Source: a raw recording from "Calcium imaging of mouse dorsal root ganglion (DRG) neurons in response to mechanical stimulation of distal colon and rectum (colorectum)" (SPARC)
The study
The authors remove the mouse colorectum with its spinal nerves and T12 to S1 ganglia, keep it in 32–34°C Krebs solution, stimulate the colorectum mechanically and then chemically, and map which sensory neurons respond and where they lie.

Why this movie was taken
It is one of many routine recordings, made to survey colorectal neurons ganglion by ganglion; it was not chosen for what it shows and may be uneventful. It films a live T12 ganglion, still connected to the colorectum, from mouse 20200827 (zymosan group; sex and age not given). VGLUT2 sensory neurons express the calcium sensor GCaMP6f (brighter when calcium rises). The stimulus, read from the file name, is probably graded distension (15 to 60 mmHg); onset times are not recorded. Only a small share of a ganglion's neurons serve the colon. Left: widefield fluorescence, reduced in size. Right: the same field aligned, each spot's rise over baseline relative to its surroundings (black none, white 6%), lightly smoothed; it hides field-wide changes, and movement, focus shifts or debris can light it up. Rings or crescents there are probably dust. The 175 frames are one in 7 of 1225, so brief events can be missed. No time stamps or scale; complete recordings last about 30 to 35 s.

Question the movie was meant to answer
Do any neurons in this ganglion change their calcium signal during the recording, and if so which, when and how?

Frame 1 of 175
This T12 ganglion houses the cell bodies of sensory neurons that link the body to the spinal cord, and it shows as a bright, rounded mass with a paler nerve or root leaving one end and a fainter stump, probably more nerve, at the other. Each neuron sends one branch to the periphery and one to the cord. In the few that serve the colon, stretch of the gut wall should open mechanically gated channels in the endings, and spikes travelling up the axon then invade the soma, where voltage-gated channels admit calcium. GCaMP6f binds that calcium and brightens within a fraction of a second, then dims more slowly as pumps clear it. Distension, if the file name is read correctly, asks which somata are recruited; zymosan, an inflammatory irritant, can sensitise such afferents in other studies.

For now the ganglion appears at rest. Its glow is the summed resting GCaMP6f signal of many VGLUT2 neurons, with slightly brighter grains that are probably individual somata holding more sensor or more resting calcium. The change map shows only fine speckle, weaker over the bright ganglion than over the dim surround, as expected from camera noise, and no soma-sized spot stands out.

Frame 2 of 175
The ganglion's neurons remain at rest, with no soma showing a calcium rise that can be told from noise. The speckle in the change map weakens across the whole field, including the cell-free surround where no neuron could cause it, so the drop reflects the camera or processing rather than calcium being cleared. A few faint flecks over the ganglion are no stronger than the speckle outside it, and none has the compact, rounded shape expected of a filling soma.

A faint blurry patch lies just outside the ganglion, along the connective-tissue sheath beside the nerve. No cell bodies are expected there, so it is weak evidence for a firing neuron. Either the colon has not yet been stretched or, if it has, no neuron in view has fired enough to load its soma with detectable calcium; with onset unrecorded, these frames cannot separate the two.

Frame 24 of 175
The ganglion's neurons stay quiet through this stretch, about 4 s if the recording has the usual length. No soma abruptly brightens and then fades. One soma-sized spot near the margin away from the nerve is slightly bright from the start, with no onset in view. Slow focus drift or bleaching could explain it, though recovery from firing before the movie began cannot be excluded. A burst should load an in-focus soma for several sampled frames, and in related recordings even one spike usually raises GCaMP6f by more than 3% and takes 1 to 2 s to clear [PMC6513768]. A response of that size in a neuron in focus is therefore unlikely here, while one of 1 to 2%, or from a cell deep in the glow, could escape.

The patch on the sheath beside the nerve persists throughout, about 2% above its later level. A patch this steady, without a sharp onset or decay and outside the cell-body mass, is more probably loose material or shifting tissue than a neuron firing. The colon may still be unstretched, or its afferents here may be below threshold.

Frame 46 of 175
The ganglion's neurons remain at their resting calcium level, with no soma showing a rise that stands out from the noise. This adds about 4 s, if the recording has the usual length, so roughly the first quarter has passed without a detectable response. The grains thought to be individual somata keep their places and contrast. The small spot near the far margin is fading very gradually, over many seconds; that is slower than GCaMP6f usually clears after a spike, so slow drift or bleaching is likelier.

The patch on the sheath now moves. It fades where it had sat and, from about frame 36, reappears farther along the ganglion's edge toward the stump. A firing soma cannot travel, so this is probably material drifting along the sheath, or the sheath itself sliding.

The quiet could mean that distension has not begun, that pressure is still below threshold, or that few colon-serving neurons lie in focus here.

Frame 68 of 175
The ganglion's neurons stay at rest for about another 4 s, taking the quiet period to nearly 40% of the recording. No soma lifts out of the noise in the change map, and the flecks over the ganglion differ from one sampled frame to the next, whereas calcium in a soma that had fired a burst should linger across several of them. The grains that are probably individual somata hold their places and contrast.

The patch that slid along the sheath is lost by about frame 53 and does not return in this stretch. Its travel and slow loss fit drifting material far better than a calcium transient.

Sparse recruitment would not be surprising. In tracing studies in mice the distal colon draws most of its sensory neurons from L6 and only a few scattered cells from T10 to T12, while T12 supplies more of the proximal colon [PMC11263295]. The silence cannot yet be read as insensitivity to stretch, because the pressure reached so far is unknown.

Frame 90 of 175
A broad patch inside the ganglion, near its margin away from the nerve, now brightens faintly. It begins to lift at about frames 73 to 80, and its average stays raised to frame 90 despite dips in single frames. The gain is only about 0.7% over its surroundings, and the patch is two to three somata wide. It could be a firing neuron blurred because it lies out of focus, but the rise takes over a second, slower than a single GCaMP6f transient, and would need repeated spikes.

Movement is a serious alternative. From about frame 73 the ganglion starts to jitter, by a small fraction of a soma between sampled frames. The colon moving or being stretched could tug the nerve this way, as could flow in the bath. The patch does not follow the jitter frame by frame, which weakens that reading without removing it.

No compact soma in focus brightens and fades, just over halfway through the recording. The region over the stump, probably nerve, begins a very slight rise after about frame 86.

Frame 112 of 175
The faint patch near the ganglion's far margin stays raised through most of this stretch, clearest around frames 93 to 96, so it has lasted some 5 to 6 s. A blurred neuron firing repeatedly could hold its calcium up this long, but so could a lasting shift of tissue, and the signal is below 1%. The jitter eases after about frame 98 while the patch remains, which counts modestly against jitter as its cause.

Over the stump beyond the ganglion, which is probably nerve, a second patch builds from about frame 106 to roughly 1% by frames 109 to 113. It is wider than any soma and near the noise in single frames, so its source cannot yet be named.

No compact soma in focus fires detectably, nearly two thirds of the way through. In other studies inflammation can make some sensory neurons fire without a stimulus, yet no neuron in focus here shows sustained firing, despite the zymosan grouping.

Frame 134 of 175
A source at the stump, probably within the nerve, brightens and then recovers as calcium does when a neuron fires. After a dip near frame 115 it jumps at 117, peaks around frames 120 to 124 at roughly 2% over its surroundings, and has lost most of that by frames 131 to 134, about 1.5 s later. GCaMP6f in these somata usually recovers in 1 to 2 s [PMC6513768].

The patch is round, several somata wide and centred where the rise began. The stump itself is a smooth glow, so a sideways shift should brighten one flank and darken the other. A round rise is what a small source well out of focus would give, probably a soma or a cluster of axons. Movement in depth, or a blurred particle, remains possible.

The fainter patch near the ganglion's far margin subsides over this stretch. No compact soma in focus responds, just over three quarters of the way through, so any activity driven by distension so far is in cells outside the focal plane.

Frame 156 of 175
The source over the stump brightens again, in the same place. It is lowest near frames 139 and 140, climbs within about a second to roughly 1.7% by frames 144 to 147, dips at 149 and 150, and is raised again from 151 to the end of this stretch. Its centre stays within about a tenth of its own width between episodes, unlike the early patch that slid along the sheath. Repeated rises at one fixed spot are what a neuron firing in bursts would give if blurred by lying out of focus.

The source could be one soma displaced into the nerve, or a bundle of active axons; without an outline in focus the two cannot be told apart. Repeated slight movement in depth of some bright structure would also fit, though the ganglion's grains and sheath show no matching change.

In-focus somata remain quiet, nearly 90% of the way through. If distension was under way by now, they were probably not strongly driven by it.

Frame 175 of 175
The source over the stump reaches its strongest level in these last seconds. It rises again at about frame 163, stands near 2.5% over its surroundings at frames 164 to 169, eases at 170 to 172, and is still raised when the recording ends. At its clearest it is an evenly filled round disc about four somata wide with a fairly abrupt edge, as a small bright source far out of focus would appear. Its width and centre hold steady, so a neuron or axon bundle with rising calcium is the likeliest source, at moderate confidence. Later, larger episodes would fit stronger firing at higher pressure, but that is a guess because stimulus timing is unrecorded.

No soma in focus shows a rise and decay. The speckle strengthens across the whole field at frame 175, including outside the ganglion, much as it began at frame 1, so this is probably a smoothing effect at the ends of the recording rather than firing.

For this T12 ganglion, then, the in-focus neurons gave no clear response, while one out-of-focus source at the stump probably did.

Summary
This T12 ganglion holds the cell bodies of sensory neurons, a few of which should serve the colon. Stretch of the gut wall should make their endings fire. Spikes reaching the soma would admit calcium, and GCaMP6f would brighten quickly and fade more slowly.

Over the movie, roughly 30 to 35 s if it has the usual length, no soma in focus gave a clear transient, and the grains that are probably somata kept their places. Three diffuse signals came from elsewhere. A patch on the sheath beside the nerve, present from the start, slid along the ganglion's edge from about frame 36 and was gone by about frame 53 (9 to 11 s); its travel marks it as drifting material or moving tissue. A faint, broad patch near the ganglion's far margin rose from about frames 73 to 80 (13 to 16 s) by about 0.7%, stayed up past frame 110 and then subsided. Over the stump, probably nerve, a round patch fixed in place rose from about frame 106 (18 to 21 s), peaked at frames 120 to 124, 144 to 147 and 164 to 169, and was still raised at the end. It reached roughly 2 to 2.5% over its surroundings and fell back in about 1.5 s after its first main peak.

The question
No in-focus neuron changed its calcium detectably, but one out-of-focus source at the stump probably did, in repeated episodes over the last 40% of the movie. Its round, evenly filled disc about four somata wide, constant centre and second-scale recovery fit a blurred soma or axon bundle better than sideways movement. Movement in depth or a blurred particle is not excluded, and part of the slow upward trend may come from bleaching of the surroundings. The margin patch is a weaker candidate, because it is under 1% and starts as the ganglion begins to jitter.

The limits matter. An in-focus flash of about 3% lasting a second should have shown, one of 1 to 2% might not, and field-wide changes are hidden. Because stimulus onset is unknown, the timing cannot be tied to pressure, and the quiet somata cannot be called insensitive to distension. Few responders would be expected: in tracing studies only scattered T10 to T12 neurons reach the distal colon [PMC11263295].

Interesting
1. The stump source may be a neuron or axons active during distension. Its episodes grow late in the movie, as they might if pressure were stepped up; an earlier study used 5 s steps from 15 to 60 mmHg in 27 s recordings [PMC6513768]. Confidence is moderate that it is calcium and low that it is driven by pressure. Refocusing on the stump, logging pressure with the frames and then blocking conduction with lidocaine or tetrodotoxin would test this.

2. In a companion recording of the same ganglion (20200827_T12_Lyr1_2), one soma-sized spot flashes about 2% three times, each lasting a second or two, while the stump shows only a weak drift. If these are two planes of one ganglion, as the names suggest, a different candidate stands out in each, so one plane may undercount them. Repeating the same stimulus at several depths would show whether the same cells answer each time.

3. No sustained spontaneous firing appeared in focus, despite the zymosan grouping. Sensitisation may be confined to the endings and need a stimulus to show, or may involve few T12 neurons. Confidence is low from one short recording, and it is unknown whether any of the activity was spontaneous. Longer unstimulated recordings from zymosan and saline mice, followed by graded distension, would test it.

++++++++++++++++++++

[Assignment]
Each line that holds the word "study" should be extracted from the records.

[Answer to the problem]
The study
1. The stump source may be a neuron or axons active during distension. Its episodes grow late in the movie, as they might if pressure were stepped up; an earlier study used 5 s steps from 15 to 60 mmHg in 27 s recordings [PMC6513768]. Confidence is moderate that it is calcium and low that it is driven by pressure. Refocusing on the stump, logging pressure with the frames and then blocking conduction with lidocaine or tetrodotoxin would test this.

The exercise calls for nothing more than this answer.